Laki-laki itu tersenyum. "Kok belom pulang?"
"Boleh gue tahu kenapa lo juga belom pulang?" Sierra menaikkan alisnya dengan tatapan penuh selidik ke laki-laki di hadapannya. Lagi-lagi, yang ditanya malah tersenyum dengan menawannya. Sierra menahan nafas selama beberapa saat sebelum akhirnya memilih untuk bermain-main dengan rok biru seragamnya. Semua orang juga tahu cowok ini menawan.
"Adik gue kan hari ini ada latihan futsal sampai jam 5. Disuruh jemput, deh. Padahal, enakkan juga di rumah. Bisa main, bisa tidur, bisa makan, bisa belajar..." Sierra menaikkan salah satu alisnya mendengar kata belajar. "Iya. Nggak bakal belajar gue."
"Dasar."
Hening.
Sierra memandang ke arah lalu lintas yang ada di luar pagar sekolahnya. Hari Selasa sore masih terbilang cukup sepi. Meskipun begitu, tidak lama lagi jalanan pasti penuh dengan mereka yang berbondong-bondong kembali ke rumah. Di sisi lain, laki-laki tadi asyik bersiul. Tidak ada kecanggungan dalam keheningan ini, dan Sierra menyukainya.
Ingin sekali gadis berambut hitam pekat itu tahu apa yang ada di pikiran laki-laki yang merupakan cinta pertamanya itu. Apa yang membuatnya bersiul? Apa yang membuatnya mengangguk-angguk menatap ke arah lalu lintas? Apa di dalam pikirannya, lagu favoritnya sedang diputar? Apa dia masih bertahan dengan selera musik super gaul, yang berarti lagu favoritnya saat ini adalah lagu Twerk It Like Miley?

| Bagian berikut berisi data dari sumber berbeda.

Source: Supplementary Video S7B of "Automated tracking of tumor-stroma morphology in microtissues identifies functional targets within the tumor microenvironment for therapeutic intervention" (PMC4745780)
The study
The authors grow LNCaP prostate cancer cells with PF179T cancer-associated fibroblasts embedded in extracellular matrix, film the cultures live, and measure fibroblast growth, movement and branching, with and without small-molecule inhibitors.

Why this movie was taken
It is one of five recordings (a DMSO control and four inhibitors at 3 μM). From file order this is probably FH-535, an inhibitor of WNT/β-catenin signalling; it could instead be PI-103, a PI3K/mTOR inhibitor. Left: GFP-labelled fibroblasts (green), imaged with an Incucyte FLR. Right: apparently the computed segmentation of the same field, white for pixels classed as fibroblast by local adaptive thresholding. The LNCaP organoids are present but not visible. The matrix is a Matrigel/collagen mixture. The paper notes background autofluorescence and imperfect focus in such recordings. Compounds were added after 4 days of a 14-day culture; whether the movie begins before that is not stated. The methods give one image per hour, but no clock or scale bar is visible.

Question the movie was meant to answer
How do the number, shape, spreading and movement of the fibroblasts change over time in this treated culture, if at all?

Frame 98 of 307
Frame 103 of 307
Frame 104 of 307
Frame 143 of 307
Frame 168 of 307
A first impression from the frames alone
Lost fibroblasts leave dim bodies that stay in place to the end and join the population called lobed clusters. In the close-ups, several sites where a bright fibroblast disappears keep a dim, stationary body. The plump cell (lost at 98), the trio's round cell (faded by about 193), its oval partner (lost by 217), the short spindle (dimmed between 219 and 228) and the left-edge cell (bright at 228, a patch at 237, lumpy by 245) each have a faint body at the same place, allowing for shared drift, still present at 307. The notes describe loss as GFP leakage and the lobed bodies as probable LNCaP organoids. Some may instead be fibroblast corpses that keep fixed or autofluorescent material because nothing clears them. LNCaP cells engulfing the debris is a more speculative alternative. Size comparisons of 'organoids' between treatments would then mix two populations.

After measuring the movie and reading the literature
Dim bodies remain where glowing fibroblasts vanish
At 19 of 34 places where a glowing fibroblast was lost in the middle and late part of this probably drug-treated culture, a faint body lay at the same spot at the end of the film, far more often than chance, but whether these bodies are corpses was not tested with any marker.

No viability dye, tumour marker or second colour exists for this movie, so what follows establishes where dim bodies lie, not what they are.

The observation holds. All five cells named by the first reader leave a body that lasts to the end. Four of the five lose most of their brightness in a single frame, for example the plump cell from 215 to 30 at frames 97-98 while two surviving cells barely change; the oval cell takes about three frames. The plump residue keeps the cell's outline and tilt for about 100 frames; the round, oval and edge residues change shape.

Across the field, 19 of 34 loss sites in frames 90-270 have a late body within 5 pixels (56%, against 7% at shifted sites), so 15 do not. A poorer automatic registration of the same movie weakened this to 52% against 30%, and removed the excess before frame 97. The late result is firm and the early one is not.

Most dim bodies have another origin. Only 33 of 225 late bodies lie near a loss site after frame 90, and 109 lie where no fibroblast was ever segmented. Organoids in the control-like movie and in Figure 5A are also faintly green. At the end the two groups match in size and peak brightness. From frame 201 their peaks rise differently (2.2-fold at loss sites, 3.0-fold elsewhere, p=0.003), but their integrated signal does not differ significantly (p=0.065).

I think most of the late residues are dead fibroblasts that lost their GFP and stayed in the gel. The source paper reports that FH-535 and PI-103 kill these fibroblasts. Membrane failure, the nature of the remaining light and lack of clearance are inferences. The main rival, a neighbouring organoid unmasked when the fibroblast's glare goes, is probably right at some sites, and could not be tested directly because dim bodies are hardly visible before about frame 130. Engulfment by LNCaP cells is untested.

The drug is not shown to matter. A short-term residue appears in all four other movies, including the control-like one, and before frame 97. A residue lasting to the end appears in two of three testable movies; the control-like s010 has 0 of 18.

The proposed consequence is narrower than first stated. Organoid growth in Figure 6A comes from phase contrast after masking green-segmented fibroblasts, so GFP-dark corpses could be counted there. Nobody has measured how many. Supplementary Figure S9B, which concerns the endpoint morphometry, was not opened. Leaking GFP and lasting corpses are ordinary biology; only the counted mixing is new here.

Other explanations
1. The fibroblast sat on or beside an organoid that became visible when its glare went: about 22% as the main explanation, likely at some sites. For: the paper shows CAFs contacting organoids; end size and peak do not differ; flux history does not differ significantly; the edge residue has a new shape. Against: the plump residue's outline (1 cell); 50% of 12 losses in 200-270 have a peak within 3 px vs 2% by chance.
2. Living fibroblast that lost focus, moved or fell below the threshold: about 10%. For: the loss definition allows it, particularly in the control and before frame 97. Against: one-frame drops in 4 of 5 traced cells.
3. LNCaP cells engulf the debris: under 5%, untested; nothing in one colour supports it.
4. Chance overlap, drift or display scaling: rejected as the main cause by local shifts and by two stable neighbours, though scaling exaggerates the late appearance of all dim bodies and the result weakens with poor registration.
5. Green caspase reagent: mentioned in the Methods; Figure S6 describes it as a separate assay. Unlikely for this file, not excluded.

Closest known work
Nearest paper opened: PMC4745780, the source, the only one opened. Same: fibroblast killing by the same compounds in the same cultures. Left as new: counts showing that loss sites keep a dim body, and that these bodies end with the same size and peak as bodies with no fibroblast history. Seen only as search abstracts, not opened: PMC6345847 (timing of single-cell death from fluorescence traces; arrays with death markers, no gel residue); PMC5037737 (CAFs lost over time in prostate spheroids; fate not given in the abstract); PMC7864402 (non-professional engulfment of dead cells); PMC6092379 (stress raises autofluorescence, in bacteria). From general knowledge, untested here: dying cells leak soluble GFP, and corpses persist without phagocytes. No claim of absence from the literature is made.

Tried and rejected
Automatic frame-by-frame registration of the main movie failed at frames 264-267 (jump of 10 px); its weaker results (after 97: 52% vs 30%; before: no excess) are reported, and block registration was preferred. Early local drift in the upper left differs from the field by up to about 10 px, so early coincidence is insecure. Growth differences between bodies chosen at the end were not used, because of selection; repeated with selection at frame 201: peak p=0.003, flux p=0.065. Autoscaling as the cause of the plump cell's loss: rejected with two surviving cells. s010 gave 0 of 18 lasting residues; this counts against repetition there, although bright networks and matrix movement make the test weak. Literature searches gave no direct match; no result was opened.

Terlalu banyak pertanyaan yang ingin dilontarkan olehnya, tetapi dia berusaha keras untuk menahannya. Jika saja Sierra tidak membaca artikel majalah sekolah mengenai laki-laki di sampingnya, sudah pasti dia akan mencerocos ribut dan menghina-hinanya. Tapi, apa boleh buat? Saat ditanya oleh kru ekstrakurikuler jurnalistik mengenai tipe perempuan idealnya laki-laki disebelahnya ini menjawab dia menyukai mereka yang kalem, tenang, tahu mengendalikan diri, dewasa, dan anggun.
Sierra tidak kalem, apalagi tenang. Jangankan mengendalikan diri, mengendalikan ekspresi saja dia tidak bisa. Jika senang, dia akan melompat-lompat bahagia, bertepuk tangan, tertawa hingga terjengkang dari kursinya. Jika sedih, dia akan menunduk dan menggigiti bibirnya hingga berdarah. Jika marah, dia akan mencakar dirinya sendiri. Dewasa? Jangan ditanya. Bahkan tante kantin sering memelototinya karena satu dus lolipop Alpenliebe bisa dihabiskannya sendiri. Anggun? Apakah seorang perempuan dengan cara jalan oleng dan mengangkang itu anggun?
Tidak, Sierra bukan tipe wanita ideal laki-laki itu. Tetapi itu bukan berarti dia tidak berusaha untuk menjadi seperti apa yang diingikannya, sambil berharap, hanya sekali saja, laki-laki itu tidak melihatnya sebagai cewek konyol yang ekspresif.

KAMU SEDANG MEMBACA
To Love or To Be Loved
Teen FictionTak ada yang lebih tabah dari hujan bulan Juni Dirahasiakannya rintik rindunya kepada pohon berbunga itu, Tak ada yang lebih bijak dari hujan bulan Juni Dihapuskannya jejak-jejak kakinya yang ragu-ragu di jalan itu Tak ada yang lebih bijak d...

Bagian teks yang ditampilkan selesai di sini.